## Your objective
From the data, return each line holding the word "sparsity".

(Beginning of Material for this task)

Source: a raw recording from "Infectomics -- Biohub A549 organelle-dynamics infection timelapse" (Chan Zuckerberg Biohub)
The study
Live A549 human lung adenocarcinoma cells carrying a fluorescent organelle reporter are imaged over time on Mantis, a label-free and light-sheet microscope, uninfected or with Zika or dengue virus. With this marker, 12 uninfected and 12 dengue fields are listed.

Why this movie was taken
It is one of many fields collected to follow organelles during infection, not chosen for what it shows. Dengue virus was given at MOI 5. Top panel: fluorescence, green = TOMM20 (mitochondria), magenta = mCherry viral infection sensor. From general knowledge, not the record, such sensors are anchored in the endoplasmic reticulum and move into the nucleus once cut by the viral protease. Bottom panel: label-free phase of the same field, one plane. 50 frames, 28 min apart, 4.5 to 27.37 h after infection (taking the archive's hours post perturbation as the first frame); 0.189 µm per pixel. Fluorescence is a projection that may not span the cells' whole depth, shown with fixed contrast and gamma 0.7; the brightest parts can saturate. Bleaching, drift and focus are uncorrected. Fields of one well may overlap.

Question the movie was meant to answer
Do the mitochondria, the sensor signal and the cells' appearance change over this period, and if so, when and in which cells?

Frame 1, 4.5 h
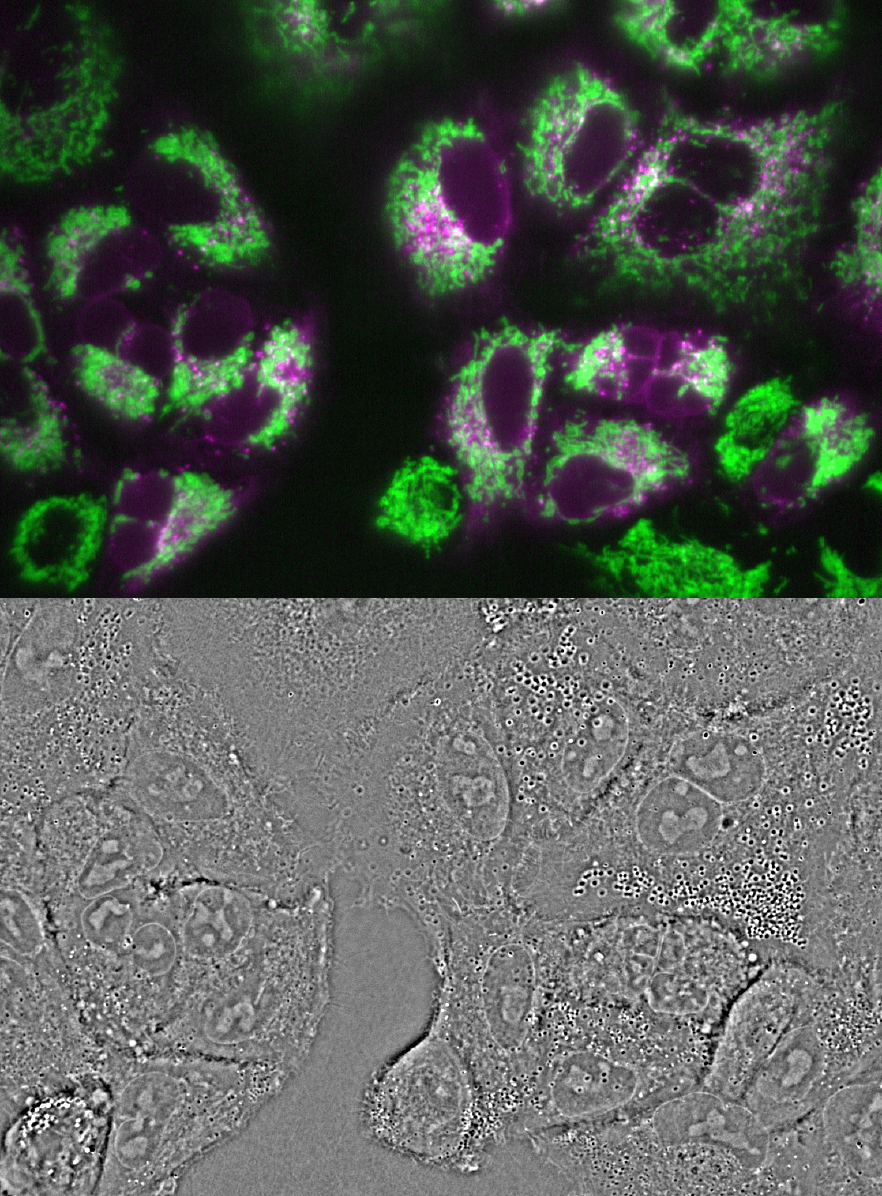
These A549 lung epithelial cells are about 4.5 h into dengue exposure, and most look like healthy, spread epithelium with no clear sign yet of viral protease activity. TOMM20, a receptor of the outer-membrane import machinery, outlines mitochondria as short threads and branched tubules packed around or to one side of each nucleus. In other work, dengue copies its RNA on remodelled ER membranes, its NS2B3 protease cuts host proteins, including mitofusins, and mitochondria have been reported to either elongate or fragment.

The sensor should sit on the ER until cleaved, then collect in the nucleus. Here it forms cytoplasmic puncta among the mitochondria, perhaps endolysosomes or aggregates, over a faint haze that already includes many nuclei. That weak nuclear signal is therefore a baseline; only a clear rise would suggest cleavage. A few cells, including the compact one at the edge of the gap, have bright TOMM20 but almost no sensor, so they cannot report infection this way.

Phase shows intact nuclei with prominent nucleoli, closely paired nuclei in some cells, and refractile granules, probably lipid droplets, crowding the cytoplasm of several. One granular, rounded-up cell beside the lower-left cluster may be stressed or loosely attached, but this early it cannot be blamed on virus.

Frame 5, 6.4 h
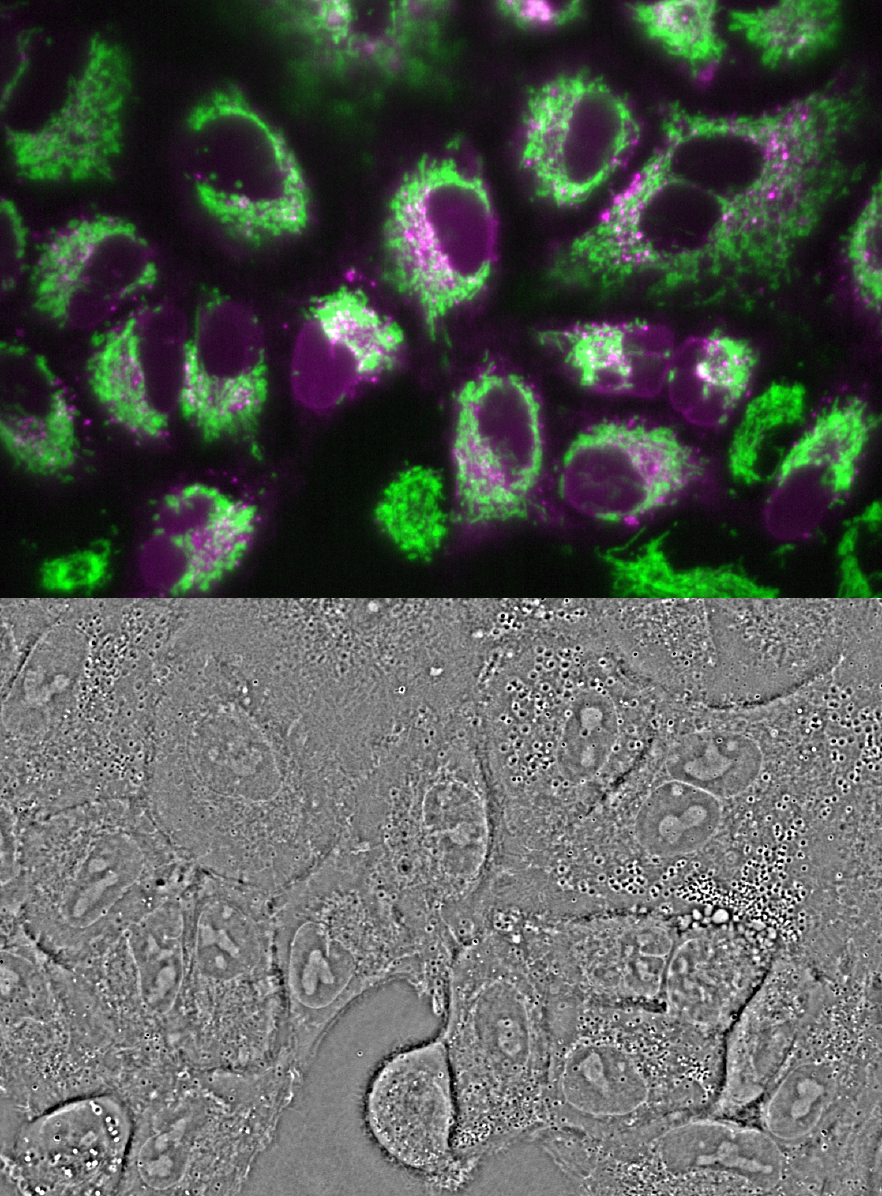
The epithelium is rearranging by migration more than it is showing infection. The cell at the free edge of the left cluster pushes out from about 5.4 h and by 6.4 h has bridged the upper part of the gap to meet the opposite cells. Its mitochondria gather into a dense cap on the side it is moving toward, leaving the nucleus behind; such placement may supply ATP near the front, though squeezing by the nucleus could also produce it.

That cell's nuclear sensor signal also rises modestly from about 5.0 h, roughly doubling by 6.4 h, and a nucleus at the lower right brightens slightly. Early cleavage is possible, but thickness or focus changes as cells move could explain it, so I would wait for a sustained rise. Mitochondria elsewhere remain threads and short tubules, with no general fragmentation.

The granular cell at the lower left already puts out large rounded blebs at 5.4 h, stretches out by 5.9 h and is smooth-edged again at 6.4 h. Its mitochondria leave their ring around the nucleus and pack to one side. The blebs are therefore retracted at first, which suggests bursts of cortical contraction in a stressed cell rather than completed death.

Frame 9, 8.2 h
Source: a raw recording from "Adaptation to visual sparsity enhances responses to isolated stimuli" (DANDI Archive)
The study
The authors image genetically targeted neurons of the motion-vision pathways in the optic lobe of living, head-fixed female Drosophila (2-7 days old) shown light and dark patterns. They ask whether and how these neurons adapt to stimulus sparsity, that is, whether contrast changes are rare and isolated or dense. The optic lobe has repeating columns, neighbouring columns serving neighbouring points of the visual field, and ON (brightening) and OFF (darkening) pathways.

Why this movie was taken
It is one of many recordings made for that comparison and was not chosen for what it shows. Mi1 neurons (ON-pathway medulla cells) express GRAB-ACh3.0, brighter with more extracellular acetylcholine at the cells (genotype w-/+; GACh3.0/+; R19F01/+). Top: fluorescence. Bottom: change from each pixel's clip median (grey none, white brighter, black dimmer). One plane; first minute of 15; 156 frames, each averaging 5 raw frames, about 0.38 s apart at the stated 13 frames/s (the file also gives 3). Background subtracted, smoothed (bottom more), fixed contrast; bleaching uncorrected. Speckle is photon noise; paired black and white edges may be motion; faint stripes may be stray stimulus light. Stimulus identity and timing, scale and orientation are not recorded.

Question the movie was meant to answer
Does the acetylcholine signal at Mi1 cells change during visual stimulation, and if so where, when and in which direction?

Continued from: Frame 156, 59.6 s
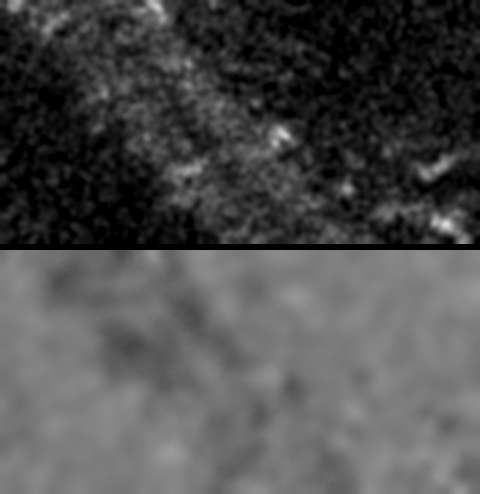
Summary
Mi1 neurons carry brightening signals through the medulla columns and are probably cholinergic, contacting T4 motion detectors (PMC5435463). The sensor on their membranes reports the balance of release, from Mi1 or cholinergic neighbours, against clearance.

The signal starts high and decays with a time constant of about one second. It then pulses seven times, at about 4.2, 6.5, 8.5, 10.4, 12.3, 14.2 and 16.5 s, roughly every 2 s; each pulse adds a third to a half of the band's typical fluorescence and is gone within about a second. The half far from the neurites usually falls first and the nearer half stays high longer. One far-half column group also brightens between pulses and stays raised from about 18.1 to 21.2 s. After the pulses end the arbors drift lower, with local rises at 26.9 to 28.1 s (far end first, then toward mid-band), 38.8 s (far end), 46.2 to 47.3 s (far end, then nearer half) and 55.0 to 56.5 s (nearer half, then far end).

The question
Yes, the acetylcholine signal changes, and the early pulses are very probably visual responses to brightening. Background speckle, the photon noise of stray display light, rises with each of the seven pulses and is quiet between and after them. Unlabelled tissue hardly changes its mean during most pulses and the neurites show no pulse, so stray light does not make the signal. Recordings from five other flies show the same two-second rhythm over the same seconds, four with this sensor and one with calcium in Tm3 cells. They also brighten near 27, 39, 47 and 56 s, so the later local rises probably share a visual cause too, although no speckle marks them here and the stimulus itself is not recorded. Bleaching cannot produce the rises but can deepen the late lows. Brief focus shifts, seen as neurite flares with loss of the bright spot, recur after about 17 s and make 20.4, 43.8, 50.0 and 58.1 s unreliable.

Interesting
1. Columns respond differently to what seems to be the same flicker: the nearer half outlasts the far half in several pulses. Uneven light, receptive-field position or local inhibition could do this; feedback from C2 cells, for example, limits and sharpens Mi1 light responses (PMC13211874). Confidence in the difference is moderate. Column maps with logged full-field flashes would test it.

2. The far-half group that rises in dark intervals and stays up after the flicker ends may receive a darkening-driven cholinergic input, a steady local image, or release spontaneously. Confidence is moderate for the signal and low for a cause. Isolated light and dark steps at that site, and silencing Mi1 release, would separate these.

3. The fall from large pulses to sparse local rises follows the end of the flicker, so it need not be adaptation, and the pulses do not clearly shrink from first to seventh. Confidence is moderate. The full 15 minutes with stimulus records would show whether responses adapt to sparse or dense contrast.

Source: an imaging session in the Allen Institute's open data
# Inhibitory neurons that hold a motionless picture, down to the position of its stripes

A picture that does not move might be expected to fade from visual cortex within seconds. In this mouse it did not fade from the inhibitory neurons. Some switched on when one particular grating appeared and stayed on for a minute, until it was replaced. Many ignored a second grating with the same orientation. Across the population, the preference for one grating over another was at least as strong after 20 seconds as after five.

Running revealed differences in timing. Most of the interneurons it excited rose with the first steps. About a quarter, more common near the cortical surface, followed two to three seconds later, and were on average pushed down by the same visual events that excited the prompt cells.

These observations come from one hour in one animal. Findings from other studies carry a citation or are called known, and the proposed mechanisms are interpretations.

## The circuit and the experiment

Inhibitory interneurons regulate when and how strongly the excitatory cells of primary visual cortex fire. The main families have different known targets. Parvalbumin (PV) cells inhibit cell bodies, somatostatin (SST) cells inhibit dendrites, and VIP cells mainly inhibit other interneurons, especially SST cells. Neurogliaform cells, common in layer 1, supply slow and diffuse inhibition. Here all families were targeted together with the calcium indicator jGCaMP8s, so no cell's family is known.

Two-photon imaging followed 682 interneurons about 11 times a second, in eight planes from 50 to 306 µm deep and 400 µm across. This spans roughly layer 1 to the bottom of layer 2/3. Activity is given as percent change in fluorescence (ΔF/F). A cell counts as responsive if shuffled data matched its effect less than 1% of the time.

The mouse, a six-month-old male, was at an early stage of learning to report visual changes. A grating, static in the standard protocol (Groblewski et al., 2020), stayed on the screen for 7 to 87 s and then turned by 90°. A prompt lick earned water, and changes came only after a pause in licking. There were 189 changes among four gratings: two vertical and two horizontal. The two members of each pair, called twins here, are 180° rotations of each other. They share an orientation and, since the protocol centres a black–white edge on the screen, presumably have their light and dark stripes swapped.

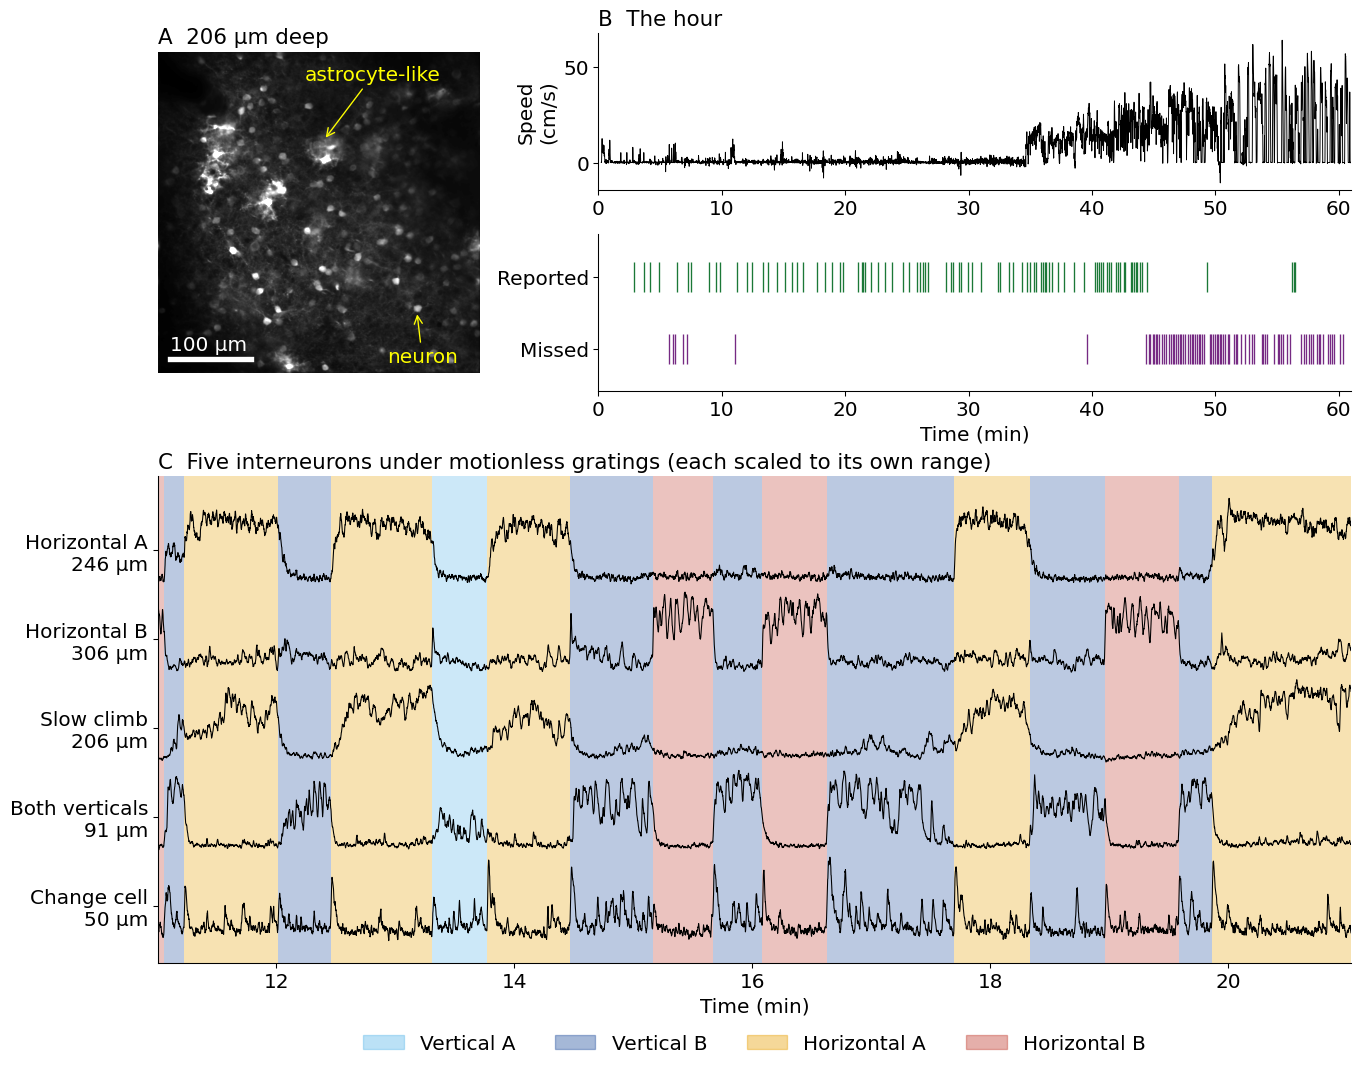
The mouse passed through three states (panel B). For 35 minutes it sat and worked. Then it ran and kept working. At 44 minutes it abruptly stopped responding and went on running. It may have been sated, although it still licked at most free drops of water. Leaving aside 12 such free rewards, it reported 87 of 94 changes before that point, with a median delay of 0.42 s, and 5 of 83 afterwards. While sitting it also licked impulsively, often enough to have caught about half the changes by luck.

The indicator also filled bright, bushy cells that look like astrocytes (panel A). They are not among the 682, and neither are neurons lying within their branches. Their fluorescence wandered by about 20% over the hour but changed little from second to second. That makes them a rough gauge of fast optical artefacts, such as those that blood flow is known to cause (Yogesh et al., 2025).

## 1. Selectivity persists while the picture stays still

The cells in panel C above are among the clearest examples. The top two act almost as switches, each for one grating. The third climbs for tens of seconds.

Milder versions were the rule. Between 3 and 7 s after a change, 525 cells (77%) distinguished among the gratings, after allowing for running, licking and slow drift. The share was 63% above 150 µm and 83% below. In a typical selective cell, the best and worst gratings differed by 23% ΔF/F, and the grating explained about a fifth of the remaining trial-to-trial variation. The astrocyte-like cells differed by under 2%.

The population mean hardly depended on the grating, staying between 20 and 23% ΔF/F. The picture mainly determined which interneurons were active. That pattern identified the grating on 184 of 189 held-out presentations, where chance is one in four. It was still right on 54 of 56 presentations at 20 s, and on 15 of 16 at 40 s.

(End of Material for this task)

## Answer to the exercise
Source: a raw recording from "Adaptation to visual sparsity enhances responses to isolated stimuli" (DANDI Archive)
The authors image genetically targeted neurons of the motion-vision pathways in the optic lobe of living, head-fixed female Drosophila (2-7 days old) shown light and dark patterns. They ask whether and how these neurons adapt to stimulus sparsity, that is, whether contrast changes are rare and isolated or dense. The optic lobe has repeating columns, neighbouring columns serving neighbouring points of the visual field, and ON (brightening) and OFF (darkening) pathways.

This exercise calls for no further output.